Software Development Life Cycle, that is. Okay, but what does it mean?  Essentially, it’s the thing you should do to ensure some software gets to be and stays good.

                         

For this to happen, you first observe; you’ll be making some investigation and analysis. This is very important, it will tell you where to go, what you’ll need; you define expectations and requirements, communicating with the end users. You can do this by doing interviews and surveys, considering multiple cases that describe what users might do (or even show real-life users some prototypes).

Only after you gather this detailed information, should you start planning: you establish technical requirements (hardware and software) and security processes/vulnerabilities. Further specifications like how the user interaction will be (entry fields, buttons, screens). You should also think about how easy it would be in the future to add new features, and make modifications.

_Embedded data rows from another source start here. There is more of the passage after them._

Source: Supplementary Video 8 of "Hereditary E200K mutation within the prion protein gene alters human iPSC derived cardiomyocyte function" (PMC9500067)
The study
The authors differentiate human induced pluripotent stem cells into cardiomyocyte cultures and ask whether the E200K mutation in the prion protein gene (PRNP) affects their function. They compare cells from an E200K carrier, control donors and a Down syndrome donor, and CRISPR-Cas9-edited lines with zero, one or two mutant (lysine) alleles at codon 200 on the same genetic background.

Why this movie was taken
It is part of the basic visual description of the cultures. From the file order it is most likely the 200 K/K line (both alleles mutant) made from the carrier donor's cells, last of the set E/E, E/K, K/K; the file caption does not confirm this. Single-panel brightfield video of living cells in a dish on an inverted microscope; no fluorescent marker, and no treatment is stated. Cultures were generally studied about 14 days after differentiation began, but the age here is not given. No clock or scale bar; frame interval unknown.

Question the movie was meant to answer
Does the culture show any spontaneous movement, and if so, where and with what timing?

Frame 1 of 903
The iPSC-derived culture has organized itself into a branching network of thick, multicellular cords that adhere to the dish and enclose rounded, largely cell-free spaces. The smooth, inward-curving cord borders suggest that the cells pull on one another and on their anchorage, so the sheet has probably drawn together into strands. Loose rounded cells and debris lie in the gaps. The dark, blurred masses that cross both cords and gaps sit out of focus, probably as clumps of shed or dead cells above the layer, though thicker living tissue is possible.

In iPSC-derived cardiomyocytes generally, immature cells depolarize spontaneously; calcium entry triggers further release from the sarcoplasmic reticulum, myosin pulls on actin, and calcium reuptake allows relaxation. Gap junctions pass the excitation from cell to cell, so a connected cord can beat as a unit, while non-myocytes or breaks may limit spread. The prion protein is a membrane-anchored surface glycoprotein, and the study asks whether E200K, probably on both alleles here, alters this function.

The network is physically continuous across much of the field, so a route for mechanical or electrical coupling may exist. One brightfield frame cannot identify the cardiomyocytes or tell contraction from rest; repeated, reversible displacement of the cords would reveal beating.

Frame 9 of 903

Then, what would maybe be your first step had you not read this: coding. The difference is that by this point you have expectations at which to aim, user-desired features, hardware/software limitations, parameters to be tested and tweaked. After this phase is completed, you’ll have the finished product, but not the end of your hard work; after every coding milestone is reached, you have to evaluate how close it came to what was actually planned. However, you should also be open-minded for unexpected changes and issues. Team communication is crucial here, for progress to be really accomplished and not get stucked on some sort of loop.

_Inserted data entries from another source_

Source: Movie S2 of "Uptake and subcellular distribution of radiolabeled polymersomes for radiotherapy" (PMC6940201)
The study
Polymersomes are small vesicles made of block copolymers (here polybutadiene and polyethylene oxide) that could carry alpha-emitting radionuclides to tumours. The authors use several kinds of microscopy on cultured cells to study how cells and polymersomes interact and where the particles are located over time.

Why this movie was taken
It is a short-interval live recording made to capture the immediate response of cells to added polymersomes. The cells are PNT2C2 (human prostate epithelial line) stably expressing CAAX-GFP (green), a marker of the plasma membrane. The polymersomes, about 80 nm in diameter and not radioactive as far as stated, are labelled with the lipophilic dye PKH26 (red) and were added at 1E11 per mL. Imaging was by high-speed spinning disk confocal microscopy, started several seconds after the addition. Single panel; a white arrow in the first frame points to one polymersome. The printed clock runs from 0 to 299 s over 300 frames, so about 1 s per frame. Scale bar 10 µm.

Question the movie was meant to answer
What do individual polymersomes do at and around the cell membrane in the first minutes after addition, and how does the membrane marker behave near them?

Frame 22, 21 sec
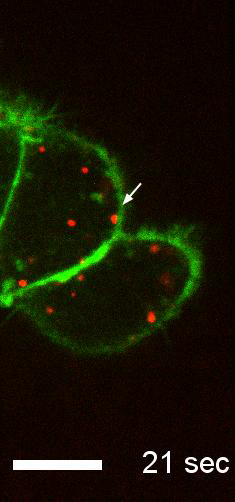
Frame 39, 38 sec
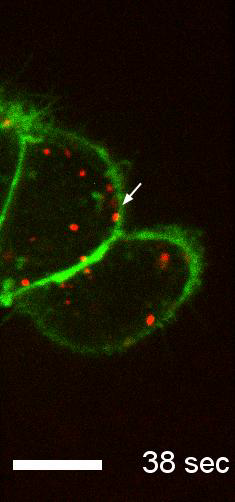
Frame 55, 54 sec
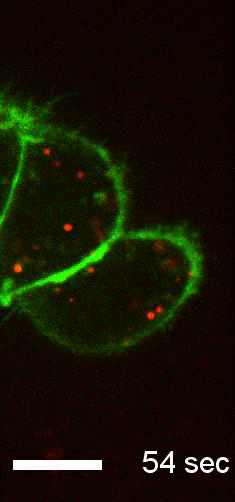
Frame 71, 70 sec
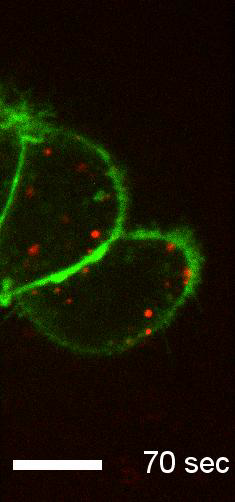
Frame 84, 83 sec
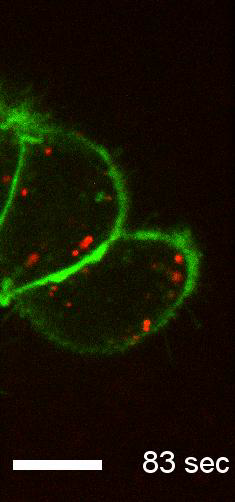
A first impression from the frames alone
Two carriers in neighbouring cells stay face to face across the contact and seem to slide along it together. Seen: from 21 s a spot on the contact line sits almost opposite a second spot just inside the lower cell. In the sampled close-ups (21, 25, 34, 38, 42, 51, 54, 59, 68, 70, 76 s) they stay roughly 1.5-2 µm apart. Both shift about 1 µm toward the outer end of the contact by 51-54 s, and by 76 s both are back near their earlier place. Both look dim around 51 s. The notes followed only the upper one. Inference: two endosomes in different cells could be held at one adhesion site with cortical actin on both sides, or the contact zone could slide or tilt as a unit and carry both. Independent tethering with chance agreement is possible because there are few samples.

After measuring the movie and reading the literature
Facing particles across a border: no linked motion
In one pair of dye-labelled particles facing each other across the border between two cells, both drifted the same way for about half a minute, but their second-by-second movements showed no detectable link, so the shared drift is most simply chance.

This is one pair in one film, without actin or cadherin markers or drug treatment, so a mechanical link could not be tested directly. What can be tested is whether the two spots move together.

Two red spots do face each other across the contact. The lower is there from the start; the upper appears at frames 19-23. For about 40 s they stay roughly 1.5-2.0 µm apart, and both drift outward until about frame 54. The first reader saw this correctly.

The slow trend agrees (r=0.89 in frames 22-60, 0.70 in 22-82), but one-second steps do not (0.01 in both), and three-second steps only weakly (0.12, 0.18). Of 12 five-second steps, 6 agree in sign: 5 of the first 7, 1 of the last 5. A fully coupled companion would score 0.61-0.95. Sharing only a quarter of the step variance would give about 0.5, and the one-second result is below that in over 99.9% of simulations.

The larger events also separate. The lower spot returns at frames 54-62 while the upper stays; the upper returns at 73-82 while the lower stays. Both tracks have a dim stretch where identity could swap, so this is less sure than the step result. The shared dimming is a short dip in one spot during a long fade in the other.

Some measurements point the other way. In frames 46-70 three-second steps correlate at 0.54, and slow displacement normal to the contact at 0.78. Random track pairs match the first, as a best window, in 28% of draws, and the second vanishes in one-second steps (-0.06). The 0.89 is matched by 1.2% of random pairs, or 7.7% once the window is also chosen as the best in the null. Suggestive, but within chance.

Sliding of the contact does not explain the outward drift: nearby membrane landmarks move at most about 0.17 µm along it, and the inner bulge moves the opposite way. In S3, 0 of 3 cross-contact pairs are coupled, though they are further apart.

The paper does not discuss the pair. Figure 3A is cropped to the upper cell. Run-and-rest motion and trap drift of early endosomes are known and would suffice, by inference.

Conclusion: facing position and early shared direction are seen; second-scale coupling and joint return are not. Cause and any slower link are untested. Parallel cortical flow remains possible at about 5%.

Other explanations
1. Shared slow drift without a lock, for example parallel cortical flow in both cells (about 0.06). For: r=0.89 in frames 22-60, and both reverse at frames 22-26. Against: best-window P=0.077; no membrane landmark moves with them; no flow marker.

2. Contact sliding or tilting as a unit, or stage drift (about 0.04). For: the contact drifts about 0.2 µm along its normal over frames 20-88, which may explain the slow shared normal motion. Against: landmarks near the pair move at most about 0.17 µm along the contact, and the left bulge moves 0.36 µm inward in frames 24-54 while the spots go 1.2-1.4 µm outward. The mid-landmark trace anticorrelates with both spots (-0.75 over 22-82), so it moves the opposite way and by far too little.

3. Tether across the junction, or one adhesion site with actin on both sides (about 0.03). For: facing for about 40 s. Against: offset not held, separate returns, step r near zero. Not directly tested.

4. Identity swaps. Possible in frames 66-74 (upper) and 50-53 (lower). They would weaken the claimed joint return further, and would also make my separate-return evidence less sure; the step result for 22-48 (r -0.11 at 1 s) does not depend on those frames.

5. Green bleed-through posing as a dim upper spot: contact red is about 0.2 of green. Matters in the faint phases, frames 12-19 and about 50-73.

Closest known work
Nearest opened: PMC3167862. GFP-Rab5 early endosomes in HeLaM and RPE cells make mostly short movements with runs and rests and occasional reversals. Same kind of single-particle motion; differs in cargo and in not looking at a contact.

PMC10939199 (opened): early endosomes move randomly between confined states, attributed to movement of the cytoskeletal trap itself. A possible ordinary cause of slow drift; single cells, no pairs.

PMC6940201 (source, opened): same film, no cross-contact pairs.

PMC2845098 (not opened, abstract): adherens junctions connect stress fibres of adjacent endothelial cells; about actin, not vesicles.

Left as new: only an unexplained shared drift in one pair, within chance. Two searches for synchronous endosomes in neighbouring cells returned no such report.

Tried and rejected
Repeated frames: none. First fitting script failed on a library argument; contact landmarks were then measured by width profile instead of patch registration. The first null included static bleed and printed-arrow tracks and was redone without them. Lagged correlation: no peak at zero lag; the high value at -15 s (0.81 for 10-s displacements) rests on few independent samples and was not pursued. Global focus slip as cause of dimming: rejected. The most step-correlated automatic pairs (0.57-0.68) lie far apart, so chance alone reaches the 0.54 seen in frames 46-70, confirmed by the best-window null (P=0.28). An independent automatic linker on frames 20-106 gave position r 0.20 and 3-s step r 0.26 for the same pair.

So what do you do next? Well, you can’t (shouldn’t) just launch your software like that, testing should come first. You’re going to want to consider how your software will be implemented in different environments, as well as its user acceptance. Be sure to document every step of your way, so anything can be referenced in the future. Bug capturing tools might save your life at this point. This might lead you straight back to the coding phase, or even the design phase!

Ok, so we’re done with testing. Finally we can start the deployment/implementation! Depending on how your user-testing went, you might want to decide to train end users, or at least have some initial guiding for how to use your product (although not always necessary). You’re going to want to consider location factors.

If you’ve made it this far, don’t expect it to be the end. For software to be reliable and updated, you should frequently reevaluate its whole concept from the beginning multiple times. You know, that’s why it’s called a cycle. If it weren’t, why not just create a product that’s only usable for a short time, under certain conditions and with no real future implementation? You don’t want to do that. Please.

A Glimpse at Software Engineering History

Software Engineering. I’ve talked about it, you’ve heard about it, but who was first? How was it originated? Here I’ll try to summarize the story behind it, and some milestones that shaped the world we now know.

You might instantly try to to be thinking about which programming language people used back then, but no. Programmers back in the 50’s-60’s delivered programs by HAND, so that only hours later all the mechanical-electrical processes could be finished. This was very difficult to rely on, and led to high costs in the industry. This so called “software crisis” made it pretty clear some better solutions had to be found. Traditional engineering practices were sought to be applied to software, and over the next few decades some key ideas emerged that allowed engineers to break down projects into tinier (modular) pieces, communicating via interfaces.

One of these key ideas happened in early 1980’s, when thinking of data as objects that held independent states and could interact with each other began to emerge, the so called “object-oriented programming”. This lead to easier creation of GUI’s with menus and windows and improvements in security. At the same time, computing power increased at an incredible pace. As good as this was, it also made it possible for code not to as efficient as before, with much more memory and resources available.

Then, let me take you straight to 1989 when the magnificent Web emerges with the help of Tim Berners-Lee in Switzerland with one of his papers. However, it wasn’t until 1990 that a little of what you might imagine as “web” came into place, with users being able to have a graphical access to pages.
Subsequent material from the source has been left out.